── Extracted data ──

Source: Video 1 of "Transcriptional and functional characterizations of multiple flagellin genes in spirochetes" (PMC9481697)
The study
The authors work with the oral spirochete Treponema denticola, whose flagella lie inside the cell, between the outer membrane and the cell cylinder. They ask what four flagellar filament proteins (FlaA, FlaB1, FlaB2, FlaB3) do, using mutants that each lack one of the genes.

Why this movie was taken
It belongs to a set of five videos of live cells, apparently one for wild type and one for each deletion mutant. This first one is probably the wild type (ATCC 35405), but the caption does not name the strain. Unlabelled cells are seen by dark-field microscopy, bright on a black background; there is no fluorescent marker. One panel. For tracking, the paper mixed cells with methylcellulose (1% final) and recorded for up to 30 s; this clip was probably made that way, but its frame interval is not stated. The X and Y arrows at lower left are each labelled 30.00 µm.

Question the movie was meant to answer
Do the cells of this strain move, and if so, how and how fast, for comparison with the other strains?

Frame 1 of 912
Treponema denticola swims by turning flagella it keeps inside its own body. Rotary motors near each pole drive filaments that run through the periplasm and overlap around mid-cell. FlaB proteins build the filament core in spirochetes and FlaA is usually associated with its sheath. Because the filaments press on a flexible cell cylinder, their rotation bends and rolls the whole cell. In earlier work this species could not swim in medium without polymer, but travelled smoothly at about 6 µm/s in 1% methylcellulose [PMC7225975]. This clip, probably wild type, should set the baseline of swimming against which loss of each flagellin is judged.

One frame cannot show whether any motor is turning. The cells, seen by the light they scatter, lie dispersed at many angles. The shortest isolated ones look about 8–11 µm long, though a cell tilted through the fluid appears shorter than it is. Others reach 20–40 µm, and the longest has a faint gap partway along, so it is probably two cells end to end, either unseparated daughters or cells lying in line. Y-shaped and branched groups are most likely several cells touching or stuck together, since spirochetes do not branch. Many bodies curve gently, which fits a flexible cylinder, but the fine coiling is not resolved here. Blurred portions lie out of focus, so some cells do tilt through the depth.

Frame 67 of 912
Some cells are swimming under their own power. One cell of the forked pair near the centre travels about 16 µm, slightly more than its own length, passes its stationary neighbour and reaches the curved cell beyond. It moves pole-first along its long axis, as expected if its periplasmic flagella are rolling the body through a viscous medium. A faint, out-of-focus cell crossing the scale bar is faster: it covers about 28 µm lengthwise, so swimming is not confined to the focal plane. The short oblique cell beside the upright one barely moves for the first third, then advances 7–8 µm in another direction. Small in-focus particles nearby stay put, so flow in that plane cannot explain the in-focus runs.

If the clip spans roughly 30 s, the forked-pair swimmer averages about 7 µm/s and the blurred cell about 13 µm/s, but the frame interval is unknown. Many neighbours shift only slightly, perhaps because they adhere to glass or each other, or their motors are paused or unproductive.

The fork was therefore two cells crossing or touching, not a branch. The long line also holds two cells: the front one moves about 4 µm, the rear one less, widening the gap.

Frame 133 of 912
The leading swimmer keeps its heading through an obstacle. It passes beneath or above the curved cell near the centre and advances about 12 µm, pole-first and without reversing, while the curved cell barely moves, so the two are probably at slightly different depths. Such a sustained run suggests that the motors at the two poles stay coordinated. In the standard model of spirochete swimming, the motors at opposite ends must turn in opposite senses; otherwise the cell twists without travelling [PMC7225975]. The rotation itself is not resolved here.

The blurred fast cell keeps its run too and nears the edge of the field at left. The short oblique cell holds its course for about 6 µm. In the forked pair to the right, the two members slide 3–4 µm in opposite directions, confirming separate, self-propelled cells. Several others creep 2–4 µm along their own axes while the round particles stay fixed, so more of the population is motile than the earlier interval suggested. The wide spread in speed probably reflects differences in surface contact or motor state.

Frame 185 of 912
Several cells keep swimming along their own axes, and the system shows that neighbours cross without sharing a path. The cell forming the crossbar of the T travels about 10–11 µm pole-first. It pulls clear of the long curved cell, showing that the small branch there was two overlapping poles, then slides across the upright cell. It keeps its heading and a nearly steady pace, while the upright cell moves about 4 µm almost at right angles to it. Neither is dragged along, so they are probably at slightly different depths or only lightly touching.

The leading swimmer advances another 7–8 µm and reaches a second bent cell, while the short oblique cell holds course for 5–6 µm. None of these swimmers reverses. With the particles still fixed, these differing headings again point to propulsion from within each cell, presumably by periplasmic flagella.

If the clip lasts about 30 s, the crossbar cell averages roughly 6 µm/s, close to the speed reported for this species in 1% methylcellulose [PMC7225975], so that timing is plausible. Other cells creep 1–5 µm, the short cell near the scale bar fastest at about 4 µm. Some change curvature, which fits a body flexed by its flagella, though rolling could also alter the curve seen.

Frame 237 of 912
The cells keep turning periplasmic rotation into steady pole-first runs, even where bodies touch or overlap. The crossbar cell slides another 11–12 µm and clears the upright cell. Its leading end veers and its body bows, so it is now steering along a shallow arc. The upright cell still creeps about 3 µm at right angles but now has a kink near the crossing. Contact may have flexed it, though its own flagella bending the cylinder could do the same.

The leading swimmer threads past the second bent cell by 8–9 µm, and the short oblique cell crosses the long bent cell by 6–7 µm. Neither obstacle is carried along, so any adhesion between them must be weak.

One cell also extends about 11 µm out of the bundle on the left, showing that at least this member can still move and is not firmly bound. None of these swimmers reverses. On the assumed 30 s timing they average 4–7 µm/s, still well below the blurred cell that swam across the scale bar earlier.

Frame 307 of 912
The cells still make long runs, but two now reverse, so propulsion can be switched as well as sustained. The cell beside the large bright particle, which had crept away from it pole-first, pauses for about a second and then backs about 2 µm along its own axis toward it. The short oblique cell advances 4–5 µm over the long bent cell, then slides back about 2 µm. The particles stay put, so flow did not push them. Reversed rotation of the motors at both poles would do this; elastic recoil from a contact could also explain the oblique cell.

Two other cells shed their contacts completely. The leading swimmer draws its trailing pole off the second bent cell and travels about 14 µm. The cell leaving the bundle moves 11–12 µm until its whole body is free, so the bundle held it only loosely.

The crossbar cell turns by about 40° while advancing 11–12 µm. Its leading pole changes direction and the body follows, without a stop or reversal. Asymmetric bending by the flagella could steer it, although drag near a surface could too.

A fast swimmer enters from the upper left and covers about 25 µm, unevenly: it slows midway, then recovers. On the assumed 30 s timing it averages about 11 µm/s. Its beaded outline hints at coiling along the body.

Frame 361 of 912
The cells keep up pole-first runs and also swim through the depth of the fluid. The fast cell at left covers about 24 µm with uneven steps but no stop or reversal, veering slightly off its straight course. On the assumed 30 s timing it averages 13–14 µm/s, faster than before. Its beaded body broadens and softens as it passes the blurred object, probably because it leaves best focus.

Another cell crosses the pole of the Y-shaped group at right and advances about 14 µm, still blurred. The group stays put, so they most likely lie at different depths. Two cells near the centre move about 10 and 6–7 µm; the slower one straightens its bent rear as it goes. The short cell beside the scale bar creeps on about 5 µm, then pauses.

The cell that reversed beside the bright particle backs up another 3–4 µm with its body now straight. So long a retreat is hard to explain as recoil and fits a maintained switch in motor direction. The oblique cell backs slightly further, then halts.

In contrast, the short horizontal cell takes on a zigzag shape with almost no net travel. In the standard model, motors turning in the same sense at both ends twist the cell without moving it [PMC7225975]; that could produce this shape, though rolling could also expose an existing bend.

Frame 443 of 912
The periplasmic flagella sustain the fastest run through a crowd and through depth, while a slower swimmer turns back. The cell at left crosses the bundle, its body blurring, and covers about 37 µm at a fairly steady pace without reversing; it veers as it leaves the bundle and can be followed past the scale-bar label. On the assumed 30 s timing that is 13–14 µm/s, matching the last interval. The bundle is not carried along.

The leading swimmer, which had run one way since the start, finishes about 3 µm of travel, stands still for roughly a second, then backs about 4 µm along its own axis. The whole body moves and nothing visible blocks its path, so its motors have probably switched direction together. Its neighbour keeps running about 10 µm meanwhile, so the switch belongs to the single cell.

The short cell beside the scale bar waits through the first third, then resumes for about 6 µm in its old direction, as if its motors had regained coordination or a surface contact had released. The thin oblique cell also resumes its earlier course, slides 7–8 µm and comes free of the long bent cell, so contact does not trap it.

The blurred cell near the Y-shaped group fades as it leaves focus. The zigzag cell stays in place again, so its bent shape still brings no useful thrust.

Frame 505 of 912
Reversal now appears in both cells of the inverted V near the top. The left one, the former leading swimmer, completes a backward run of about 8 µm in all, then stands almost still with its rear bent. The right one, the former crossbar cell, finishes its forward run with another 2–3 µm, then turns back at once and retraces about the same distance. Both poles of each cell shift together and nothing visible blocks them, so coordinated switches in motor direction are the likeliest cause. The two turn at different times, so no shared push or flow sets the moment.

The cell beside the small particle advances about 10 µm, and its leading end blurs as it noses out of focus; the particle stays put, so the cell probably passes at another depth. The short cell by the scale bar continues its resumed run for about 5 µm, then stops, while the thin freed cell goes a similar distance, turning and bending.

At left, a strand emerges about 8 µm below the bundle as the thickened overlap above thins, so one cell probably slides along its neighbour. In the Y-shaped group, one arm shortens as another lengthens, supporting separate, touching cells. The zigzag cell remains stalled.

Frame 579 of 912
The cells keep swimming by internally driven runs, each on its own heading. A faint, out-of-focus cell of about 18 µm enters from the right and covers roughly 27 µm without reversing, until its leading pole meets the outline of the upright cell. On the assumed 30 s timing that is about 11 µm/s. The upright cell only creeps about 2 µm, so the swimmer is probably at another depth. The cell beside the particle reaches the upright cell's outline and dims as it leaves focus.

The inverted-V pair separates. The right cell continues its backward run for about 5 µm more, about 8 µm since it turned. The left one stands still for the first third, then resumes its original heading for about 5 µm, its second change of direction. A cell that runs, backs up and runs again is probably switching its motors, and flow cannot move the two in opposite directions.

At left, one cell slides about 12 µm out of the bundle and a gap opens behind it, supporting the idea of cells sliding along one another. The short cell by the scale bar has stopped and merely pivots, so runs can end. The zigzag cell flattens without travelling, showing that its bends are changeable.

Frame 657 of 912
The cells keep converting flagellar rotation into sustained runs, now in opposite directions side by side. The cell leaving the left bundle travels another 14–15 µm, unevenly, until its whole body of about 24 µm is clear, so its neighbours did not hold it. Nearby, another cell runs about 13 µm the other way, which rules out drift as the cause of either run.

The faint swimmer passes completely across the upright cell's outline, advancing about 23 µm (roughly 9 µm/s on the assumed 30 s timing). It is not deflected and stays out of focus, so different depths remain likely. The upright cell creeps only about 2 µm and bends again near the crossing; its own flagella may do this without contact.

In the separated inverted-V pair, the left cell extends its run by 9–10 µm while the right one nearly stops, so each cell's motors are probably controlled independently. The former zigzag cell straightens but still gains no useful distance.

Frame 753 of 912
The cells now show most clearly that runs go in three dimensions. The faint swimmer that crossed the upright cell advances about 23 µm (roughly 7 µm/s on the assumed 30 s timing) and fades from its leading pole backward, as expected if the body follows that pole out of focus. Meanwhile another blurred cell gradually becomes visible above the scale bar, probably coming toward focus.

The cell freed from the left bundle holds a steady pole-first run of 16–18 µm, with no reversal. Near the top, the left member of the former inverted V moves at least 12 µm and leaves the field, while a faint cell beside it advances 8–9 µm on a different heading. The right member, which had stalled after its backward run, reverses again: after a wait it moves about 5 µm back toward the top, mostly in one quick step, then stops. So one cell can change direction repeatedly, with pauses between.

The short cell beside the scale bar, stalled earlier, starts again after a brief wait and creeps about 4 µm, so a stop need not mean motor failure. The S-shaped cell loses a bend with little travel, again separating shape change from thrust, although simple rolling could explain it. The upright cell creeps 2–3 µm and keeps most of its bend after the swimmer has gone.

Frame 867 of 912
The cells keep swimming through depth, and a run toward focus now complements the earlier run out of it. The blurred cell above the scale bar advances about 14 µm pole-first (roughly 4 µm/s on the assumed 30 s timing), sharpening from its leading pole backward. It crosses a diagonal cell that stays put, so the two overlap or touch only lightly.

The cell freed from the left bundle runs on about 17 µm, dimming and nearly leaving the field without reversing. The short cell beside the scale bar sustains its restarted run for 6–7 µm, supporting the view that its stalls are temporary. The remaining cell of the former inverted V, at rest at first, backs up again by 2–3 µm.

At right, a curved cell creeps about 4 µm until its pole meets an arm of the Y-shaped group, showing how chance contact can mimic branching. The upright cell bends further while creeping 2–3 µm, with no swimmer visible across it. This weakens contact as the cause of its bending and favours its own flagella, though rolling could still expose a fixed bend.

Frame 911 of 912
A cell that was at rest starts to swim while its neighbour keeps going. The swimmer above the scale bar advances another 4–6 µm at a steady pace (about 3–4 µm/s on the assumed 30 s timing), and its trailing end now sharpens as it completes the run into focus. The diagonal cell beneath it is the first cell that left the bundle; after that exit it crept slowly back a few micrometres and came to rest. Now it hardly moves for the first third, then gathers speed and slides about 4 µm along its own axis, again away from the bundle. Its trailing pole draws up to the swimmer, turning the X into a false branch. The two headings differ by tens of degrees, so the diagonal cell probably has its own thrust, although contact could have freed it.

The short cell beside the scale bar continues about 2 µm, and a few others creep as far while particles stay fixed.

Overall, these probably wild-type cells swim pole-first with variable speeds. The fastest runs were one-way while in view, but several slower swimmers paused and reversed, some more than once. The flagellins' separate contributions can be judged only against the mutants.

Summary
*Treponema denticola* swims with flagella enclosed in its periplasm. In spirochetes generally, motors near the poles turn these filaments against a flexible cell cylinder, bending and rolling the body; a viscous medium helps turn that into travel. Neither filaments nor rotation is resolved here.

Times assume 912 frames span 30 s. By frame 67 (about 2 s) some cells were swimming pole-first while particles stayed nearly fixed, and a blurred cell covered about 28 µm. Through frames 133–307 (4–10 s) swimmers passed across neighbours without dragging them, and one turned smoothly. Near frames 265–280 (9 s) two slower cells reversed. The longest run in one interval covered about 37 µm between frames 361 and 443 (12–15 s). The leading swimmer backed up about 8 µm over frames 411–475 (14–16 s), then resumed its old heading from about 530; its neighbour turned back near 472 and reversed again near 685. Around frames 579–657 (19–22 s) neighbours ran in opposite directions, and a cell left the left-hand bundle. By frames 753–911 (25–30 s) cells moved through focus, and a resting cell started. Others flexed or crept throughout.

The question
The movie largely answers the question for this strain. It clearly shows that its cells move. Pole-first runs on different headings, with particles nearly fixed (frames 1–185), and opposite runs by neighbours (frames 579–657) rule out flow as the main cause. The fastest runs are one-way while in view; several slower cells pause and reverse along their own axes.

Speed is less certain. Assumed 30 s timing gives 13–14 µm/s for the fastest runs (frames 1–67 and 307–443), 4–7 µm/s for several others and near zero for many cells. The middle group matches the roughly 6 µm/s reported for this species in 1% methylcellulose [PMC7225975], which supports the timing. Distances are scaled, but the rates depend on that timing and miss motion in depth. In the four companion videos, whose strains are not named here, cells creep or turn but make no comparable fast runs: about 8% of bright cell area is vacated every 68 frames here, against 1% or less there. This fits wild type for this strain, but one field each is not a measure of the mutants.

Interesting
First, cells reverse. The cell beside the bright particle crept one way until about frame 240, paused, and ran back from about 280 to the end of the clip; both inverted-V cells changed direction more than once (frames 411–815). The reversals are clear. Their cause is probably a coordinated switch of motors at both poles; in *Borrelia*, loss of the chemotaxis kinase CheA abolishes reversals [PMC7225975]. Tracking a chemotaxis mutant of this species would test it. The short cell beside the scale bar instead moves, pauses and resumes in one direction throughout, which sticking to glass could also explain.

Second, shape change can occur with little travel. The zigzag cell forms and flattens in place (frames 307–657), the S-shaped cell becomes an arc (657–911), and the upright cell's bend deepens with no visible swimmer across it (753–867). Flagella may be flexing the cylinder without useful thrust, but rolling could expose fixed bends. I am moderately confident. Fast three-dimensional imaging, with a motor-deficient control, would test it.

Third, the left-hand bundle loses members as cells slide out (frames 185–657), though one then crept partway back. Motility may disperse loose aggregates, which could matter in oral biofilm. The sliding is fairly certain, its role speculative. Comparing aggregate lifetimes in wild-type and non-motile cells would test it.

───

• Task goal
Using the entries above, output exactly the lines between the line holding "Speed is less" and the line holding "Interesting", end lines included, and nothing more.

• Written answer
Speed is less certain. Assumed 30 s timing gives 13–14 µm/s for the fastest runs (frames 1–67 and 307–443), 4–7 µm/s for several others and near zero for many cells. The middle group matches the roughly 6 µm/s reported for this species in 1% methylcellulose [PMC7225975], which supports the timing. Distances are scaled, but the rates depend on that timing and miss motion in depth. In the four companion videos, whose strains are not named here, cells creep or turn but make no comparable fast runs: about 8% of bright cell area is vacated every 68 frames here, against 1% or less there. This fits wild type for this strain, but one field each is not a measure of the mutants.

Interesting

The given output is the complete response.